Data under study below:

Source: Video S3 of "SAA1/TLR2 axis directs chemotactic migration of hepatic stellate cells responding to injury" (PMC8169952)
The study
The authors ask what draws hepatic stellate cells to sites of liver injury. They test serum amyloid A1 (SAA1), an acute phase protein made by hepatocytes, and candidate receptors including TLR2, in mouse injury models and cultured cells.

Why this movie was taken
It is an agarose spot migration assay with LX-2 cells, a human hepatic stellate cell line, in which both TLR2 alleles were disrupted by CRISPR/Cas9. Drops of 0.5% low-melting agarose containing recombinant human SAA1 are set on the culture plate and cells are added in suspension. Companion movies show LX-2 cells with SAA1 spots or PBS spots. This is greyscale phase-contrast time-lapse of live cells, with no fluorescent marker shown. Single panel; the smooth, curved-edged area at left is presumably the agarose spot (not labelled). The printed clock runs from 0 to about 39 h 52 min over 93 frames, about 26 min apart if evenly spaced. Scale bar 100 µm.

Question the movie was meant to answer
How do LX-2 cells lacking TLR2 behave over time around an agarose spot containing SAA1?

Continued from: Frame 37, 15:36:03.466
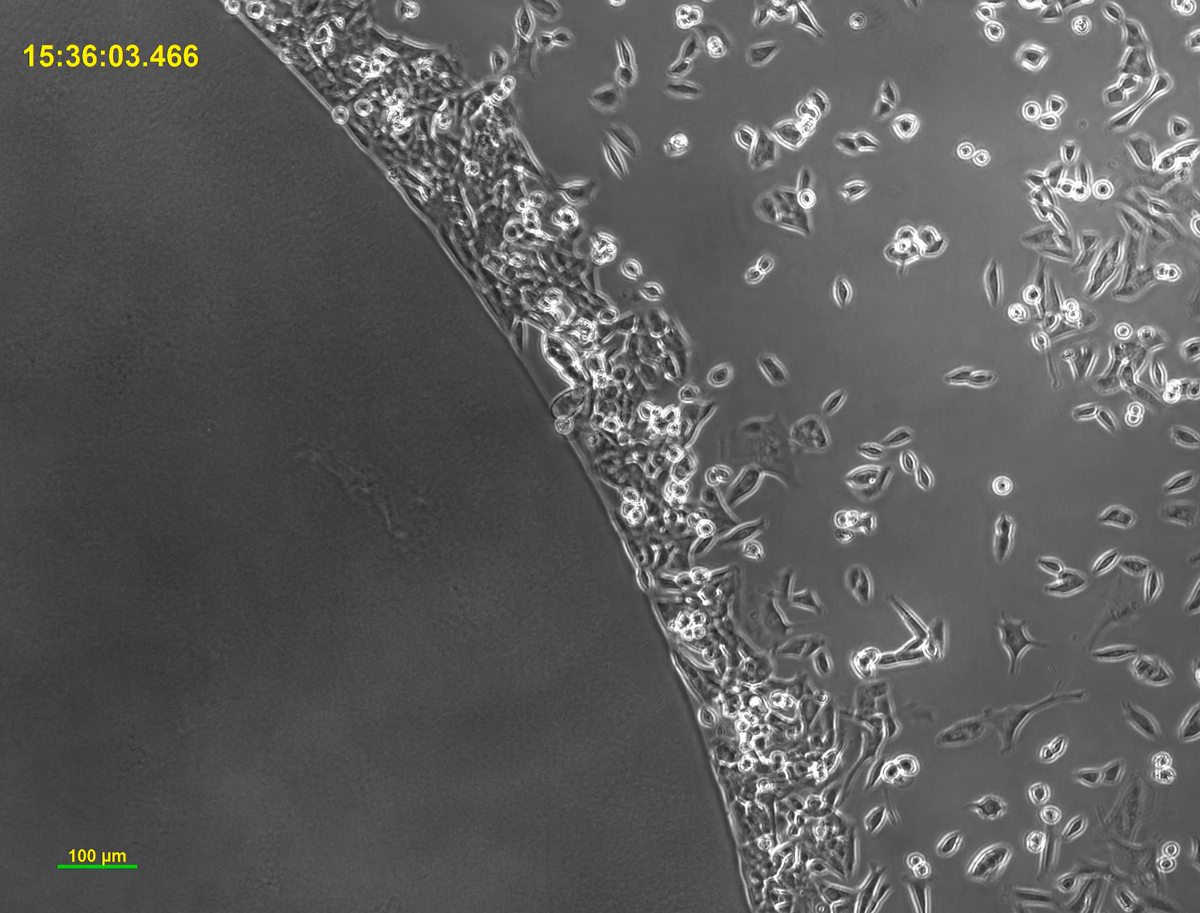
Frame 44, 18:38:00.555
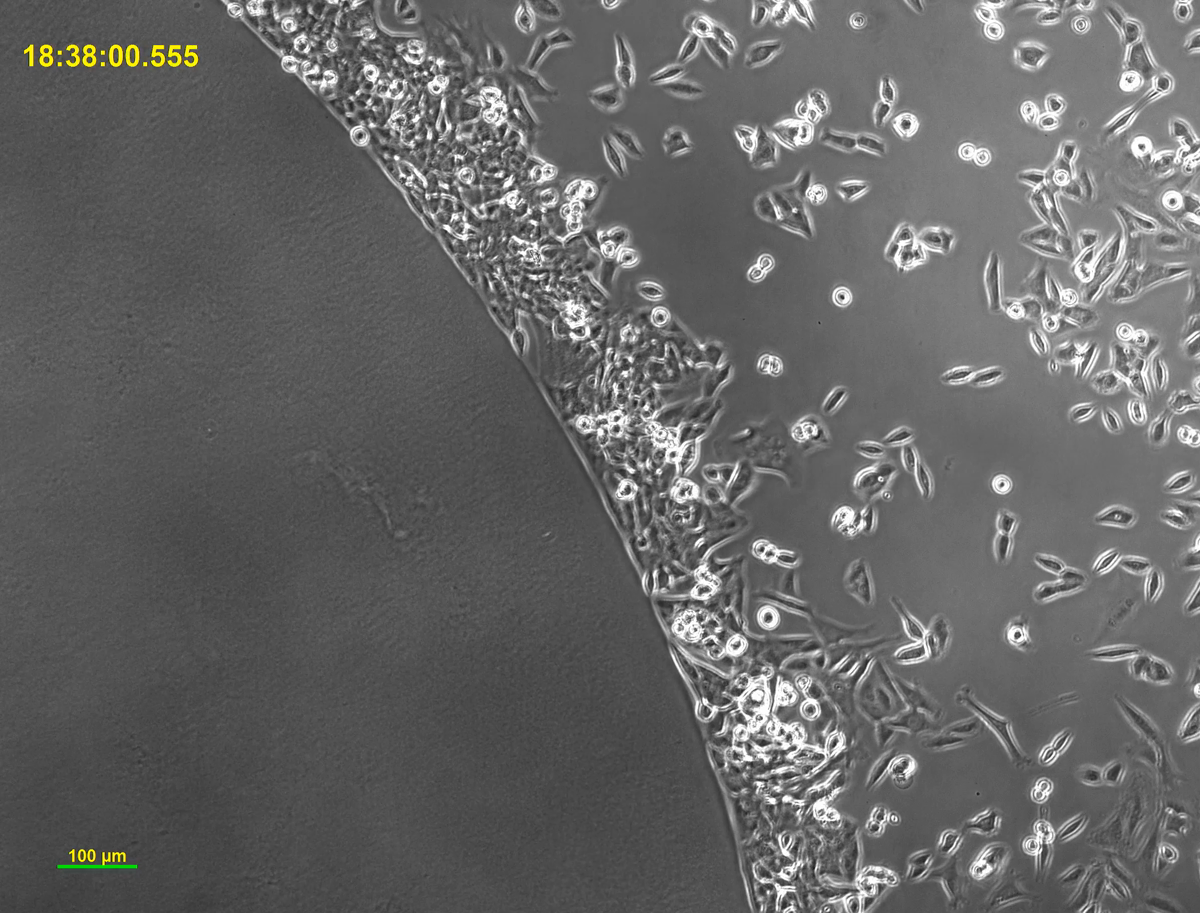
The TLR2-null cells are pushing the rim outward again while continuing to divide. The upper bulge, which I described as stalled, moves its edge a few tens of micrometres onto open plastic. Beside the lower lobe, thin cells spread into a loose sheet and reach cells already on the plastic. Crowding, proliferation and free space could drive this expansion, which still leads away from SAA1.

Farther out, a branched cell draws its body out of its long process, leaving the process behind as a pale remnant, probably retraction fibres or shed cytoplasm, and becomes a differently oriented spindle. Adhesion release and contraction thus work without TLR2.

A star-shaped cell rounds by 16:28 and is a doublet at 17:20, but then looks like one blebbing body, so failed cytokinesis or overlapping daughters are possible. Two other spindles round up or pair, which fits mitosis.

At the gel foot, the cell that had pulled back spreads again: its bright edge thins from about 16:02 and reaches the gel once more at about 17:00. Detachment there was reversible, and the layer is again continuous though very thin. No cell visibly enters the spot.

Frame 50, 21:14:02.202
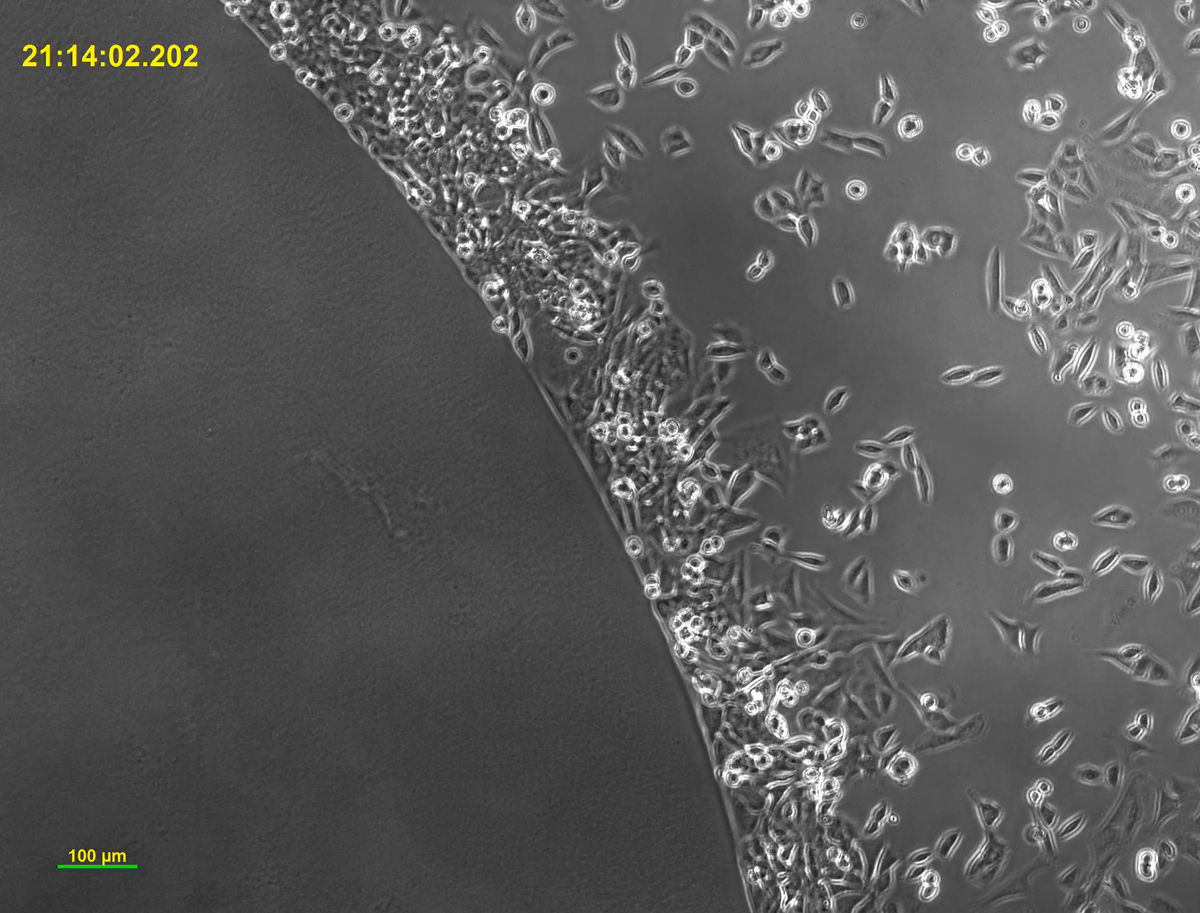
The TLR2-null cells keep dividing while the stacked rim loosens into spread cells. The spindle that had just withdrawn its process rounds up within 26 minutes, stays round through 19:56 and is a doublet by 20:22, strong evidence for mitosis. I had used that withdrawal as evidence for crawling machinery; it may instead have been partly preparation for division. Another cell beside the lower sheet rounds and pairs over a similar period, so proliferation does not need TLR2. The star-shaped cell that had looked like one blebbing body flattens again and by about 20:48 shows a straight bright cleft across it, so it probably did produce two daughters that stayed pressed together.

In the lower lobe, a compact bright clump breaks into chains and partial rings as more flat cells become visible around it. Bright groups on the upper flank also disperse, probably as stacked cells gain access to plastic. Nearby, three clustered spindles draw into a broad triangle touching the sheet's tip.

The upper bulge makes little net advance: its cells become more parallel and its front looser. Round cells dot the gel margin, but none visibly crawls into the SAA1 spot.

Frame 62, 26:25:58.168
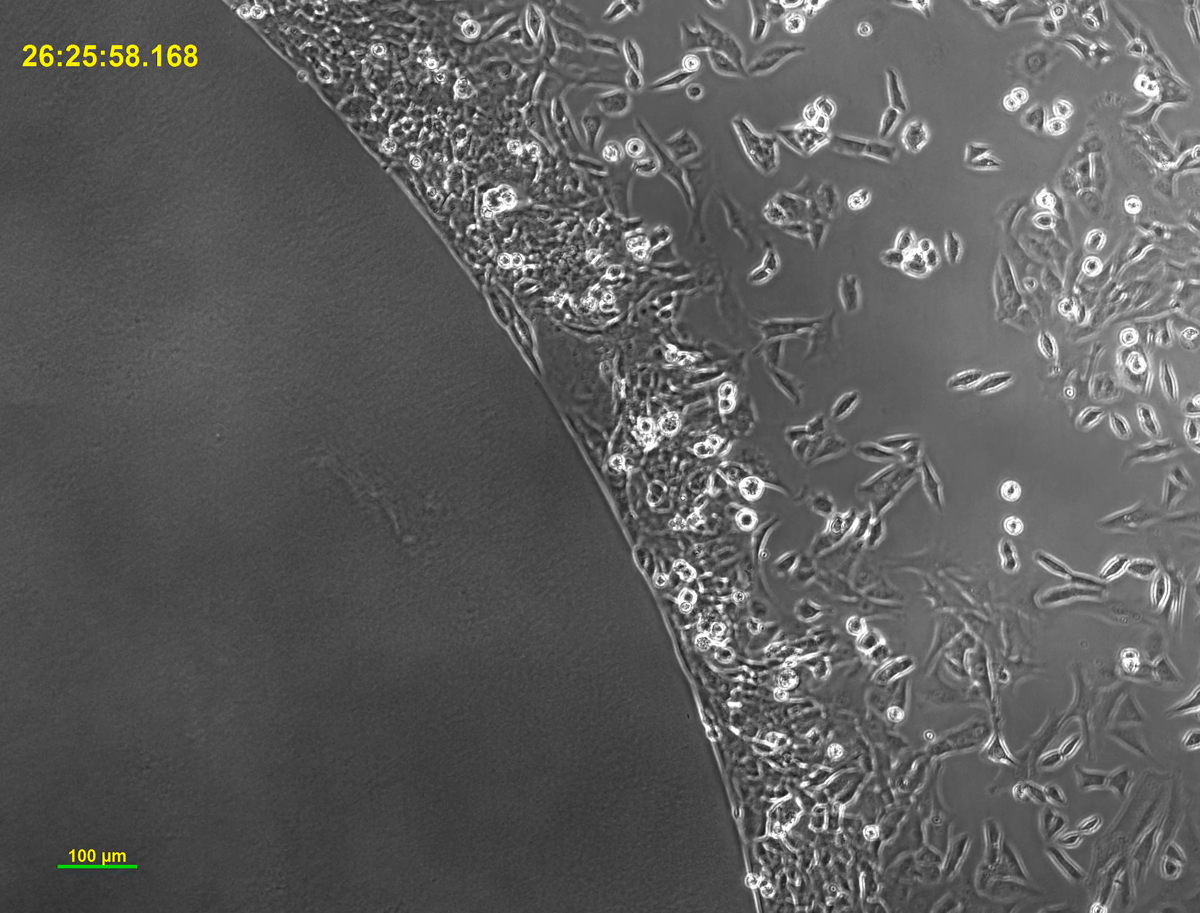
The TLR2-null cells are extending the lower sheet by spreading, crawling and dividing. Thin cells join the broad triangle at its tip, and by 26:26 the loose front lies tens of micrometres farther out on the plastic. Behind it, cells round up from about 23:50, and bright pairs appear by 26:26, probably daughters. Slender cells also spread from the upper bulge's outer flank, again away from SAA1.

The pair born on open plastic at 04:20 now re-enters division: one member is round by 24:42 and a doublet at 25:34, and the other has rounded by 26:00. That gives a cell cycle of about 21 hours without TLR2. Two doubtful earlier divisions also resolve, since the star-shaped cell has separated into two cells by about 22:06 and the old doublet near the rim shows two adjoining cells. The cell beside the dividing pair has stayed round since about 02:10, so it is probably arrested, dying or poorly attached; rounding alone is not proof of mitosis. Another long-rounded cell flattens by 23:50 and bridges two small groups.

A smooth area persists at the gel foot below the upper bulge. Its surface is grainier than bare plastic, so it is probably a very thin, broad cell. Fewer round cells dot the gel edge, but none visibly enters the spot.

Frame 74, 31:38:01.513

End of Data under study.

Work to be completed
Copy out the listing above, line by line and exactly, from its first line to the line holding "Why this movie was taken", inclusive.

Expected answer
Source: Video S3 of "SAA1/TLR2 axis directs chemotactic migration of hepatic stellate cells responding to injury" (PMC8169952)
The study
The authors ask what draws hepatic stellate cells to sites of liver injury. They test serum amyloid A1 (SAA1), an acute phase protein made by hepatocytes, and candidate receptors including TLR2, in mouse injury models and cultured cells.

Why this movie was taken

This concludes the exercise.